▶ [Work required]: From the records below, transcribe only the lines running from the one with "Neighbours on a" through the one with "Frame 55, 23.2 s". Keep both of those end lines.

══ Information shown ══

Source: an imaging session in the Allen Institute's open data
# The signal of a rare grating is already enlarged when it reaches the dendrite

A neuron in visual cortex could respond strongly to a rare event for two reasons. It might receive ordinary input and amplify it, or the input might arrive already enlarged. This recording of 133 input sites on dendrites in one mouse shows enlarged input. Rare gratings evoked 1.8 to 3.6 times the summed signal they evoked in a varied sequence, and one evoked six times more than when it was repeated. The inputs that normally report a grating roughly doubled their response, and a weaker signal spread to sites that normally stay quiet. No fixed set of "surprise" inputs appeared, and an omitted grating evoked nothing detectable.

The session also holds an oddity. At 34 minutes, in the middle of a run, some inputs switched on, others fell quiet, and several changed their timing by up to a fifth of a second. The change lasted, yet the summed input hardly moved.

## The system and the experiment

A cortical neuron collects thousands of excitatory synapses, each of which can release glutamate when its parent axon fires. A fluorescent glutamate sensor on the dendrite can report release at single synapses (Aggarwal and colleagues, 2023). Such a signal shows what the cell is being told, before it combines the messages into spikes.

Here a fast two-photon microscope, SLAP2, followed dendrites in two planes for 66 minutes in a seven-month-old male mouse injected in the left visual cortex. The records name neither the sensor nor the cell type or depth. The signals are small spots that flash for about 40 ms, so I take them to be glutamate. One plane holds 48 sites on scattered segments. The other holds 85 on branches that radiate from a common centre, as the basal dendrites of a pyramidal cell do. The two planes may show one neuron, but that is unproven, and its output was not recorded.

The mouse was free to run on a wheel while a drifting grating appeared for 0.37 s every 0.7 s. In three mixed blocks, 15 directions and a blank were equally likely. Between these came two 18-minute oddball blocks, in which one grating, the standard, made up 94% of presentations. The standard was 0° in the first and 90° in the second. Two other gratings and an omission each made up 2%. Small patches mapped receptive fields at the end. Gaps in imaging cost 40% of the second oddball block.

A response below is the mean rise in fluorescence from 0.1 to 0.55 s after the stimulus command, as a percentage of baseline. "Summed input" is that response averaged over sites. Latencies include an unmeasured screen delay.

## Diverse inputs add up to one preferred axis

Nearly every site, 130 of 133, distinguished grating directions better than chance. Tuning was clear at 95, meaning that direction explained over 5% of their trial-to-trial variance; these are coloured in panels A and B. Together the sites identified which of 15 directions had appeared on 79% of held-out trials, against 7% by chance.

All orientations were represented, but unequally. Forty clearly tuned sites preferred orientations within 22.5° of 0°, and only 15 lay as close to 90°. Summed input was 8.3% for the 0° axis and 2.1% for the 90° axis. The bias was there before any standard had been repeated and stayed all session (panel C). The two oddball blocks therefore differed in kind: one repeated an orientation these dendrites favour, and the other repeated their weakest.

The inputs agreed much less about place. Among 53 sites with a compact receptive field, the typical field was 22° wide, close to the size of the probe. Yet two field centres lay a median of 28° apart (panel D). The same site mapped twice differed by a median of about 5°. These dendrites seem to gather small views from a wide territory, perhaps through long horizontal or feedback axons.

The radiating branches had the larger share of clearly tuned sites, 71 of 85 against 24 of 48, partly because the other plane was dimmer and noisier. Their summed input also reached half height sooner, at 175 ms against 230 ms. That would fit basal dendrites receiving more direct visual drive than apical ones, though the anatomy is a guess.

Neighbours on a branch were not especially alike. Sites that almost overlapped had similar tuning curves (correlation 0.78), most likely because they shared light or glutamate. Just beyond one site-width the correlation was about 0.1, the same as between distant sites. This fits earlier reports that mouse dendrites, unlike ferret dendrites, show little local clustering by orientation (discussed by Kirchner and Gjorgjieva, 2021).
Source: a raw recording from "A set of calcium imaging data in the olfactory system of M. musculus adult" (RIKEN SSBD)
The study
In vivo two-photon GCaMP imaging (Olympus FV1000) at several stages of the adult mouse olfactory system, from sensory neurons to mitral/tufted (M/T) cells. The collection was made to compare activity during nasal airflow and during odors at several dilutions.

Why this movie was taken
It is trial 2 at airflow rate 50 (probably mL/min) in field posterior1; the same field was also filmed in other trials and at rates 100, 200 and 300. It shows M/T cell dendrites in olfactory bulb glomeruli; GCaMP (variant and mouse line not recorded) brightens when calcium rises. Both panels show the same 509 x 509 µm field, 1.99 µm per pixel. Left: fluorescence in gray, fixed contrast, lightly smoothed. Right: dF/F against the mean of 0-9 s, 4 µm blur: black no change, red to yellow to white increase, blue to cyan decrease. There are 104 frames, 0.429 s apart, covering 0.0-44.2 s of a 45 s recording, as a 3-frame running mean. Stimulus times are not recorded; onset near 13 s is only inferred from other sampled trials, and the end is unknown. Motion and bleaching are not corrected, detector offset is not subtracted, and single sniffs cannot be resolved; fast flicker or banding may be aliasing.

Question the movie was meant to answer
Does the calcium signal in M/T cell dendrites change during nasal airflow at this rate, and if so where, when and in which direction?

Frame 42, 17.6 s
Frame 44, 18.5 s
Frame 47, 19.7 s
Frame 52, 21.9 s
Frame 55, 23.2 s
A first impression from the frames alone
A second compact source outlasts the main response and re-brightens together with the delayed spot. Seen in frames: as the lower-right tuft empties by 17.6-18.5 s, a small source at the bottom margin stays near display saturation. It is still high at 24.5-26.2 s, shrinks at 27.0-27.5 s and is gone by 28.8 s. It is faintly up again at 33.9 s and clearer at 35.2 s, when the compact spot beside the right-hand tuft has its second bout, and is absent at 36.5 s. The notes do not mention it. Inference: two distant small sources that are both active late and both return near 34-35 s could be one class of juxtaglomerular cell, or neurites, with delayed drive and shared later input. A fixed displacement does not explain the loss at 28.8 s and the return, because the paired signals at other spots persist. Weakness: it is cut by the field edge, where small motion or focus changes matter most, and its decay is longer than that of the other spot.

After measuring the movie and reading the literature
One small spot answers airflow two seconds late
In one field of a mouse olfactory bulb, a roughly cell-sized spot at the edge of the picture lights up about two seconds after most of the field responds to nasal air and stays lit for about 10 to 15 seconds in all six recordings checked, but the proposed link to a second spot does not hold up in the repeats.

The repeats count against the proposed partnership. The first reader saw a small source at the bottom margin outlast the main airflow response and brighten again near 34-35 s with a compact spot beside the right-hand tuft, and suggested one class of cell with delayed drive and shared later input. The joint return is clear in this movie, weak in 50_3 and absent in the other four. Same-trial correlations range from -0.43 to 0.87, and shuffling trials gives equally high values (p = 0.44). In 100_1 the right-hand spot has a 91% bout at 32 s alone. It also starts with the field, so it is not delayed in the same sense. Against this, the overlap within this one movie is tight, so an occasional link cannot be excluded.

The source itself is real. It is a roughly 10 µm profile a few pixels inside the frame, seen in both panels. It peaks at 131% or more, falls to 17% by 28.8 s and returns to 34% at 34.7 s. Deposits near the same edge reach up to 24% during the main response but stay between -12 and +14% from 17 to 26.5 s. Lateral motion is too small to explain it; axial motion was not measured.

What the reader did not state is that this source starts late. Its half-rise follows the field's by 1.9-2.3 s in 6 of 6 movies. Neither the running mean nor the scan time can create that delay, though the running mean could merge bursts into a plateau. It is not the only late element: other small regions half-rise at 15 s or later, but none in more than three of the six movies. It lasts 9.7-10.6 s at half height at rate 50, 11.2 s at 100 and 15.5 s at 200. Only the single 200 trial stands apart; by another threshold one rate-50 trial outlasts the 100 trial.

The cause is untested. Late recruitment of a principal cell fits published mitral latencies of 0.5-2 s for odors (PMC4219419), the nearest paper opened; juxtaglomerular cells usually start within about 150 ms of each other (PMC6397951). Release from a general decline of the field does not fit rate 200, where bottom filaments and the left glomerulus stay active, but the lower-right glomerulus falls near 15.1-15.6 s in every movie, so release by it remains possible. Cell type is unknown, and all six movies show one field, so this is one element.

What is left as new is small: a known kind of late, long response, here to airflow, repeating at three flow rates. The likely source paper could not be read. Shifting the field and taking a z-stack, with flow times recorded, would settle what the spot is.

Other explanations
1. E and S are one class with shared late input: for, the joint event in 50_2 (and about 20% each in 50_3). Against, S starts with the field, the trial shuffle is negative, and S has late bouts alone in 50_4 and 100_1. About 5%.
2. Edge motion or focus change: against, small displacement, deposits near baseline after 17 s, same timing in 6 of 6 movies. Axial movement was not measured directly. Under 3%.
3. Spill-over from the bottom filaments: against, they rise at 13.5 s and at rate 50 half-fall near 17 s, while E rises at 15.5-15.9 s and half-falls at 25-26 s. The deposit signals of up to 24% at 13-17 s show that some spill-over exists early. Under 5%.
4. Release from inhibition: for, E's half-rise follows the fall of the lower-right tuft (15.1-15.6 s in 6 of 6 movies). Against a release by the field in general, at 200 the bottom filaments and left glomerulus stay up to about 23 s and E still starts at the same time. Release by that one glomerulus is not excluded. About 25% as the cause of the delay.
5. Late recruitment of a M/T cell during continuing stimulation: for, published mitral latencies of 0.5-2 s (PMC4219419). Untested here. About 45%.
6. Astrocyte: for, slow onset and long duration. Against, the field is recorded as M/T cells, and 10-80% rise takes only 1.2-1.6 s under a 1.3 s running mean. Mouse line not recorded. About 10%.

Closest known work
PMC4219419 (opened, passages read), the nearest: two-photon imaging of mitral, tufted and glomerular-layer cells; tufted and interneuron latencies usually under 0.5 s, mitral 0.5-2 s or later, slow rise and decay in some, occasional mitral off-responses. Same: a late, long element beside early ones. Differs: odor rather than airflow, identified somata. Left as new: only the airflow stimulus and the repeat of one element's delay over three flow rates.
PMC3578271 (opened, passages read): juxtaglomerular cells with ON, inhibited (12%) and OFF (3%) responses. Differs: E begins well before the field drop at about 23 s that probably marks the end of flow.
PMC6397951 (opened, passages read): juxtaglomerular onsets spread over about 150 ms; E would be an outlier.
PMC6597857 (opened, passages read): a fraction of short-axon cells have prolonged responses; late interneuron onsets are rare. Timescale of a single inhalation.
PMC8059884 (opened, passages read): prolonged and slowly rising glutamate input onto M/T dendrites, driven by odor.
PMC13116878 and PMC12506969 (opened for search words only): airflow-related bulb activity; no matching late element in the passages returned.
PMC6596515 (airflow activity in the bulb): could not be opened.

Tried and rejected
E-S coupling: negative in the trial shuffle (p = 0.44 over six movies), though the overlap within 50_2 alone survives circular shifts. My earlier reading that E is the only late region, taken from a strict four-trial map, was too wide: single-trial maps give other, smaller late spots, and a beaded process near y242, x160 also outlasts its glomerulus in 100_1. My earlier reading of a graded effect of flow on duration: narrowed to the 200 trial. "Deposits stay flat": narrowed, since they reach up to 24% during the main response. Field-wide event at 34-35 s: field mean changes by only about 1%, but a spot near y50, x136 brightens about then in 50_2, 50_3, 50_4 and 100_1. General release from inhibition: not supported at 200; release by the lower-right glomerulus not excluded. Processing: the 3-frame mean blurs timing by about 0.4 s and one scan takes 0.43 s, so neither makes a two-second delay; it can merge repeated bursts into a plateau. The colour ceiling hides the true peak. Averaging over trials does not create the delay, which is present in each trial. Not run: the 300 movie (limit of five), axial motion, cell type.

═══

▶ [Your response]:
Neighbours on a branch were not especially alike. Sites that almost overlapped had similar tuning curves (correlation 0.78), most likely because they shared light or glutamate. Just beyond one site-width the correlation was about 0.1, the same as between distant sites. This fits earlier reports that mouse dendrites, unlike ferret dendrites, show little local clustering by orientation (discussed by Kirchner and Gjorgjieva, 2021).
Source: a raw recording from "A set of calcium imaging data in the olfactory system of M. musculus adult" (RIKEN SSBD)
The study
In vivo two-photon GCaMP imaging (Olympus FV1000) at several stages of the adult mouse olfactory system, from sensory neurons to mitral/tufted (M/T) cells. The collection was made to compare activity during nasal airflow and during odors at several dilutions.

Why this movie was taken
It is trial 2 at airflow rate 50 (probably mL/min) in field posterior1; the same field was also filmed in other trials and at rates 100, 200 and 300. It shows M/T cell dendrites in olfactory bulb glomeruli; GCaMP (variant and mouse line not recorded) brightens when calcium rises. Both panels show the same 509 x 509 µm field, 1.99 µm per pixel. Left: fluorescence in gray, fixed contrast, lightly smoothed. Right: dF/F against the mean of 0-9 s, 4 µm blur: black no change, red to yellow to white increase, blue to cyan decrease. There are 104 frames, 0.429 s apart, covering 0.0-44.2 s of a 45 s recording, as a 3-frame running mean. Stimulus times are not recorded; onset near 13 s is only inferred from other sampled trials, and the end is unknown. Motion and bleaching are not corrected, detector offset is not subtracted, and single sniffs cannot be resolved; fast flicker or banding may be aliasing.

Question the movie was meant to answer
Does the calcium signal in M/T cell dendrites change during nasal airflow at this rate, and if so where, when and in which direction?

Frame 42, 17.6 s
Frame 44, 18.5 s
Frame 47, 19.7 s
Frame 52, 21.9 s
Frame 55, 23.2 s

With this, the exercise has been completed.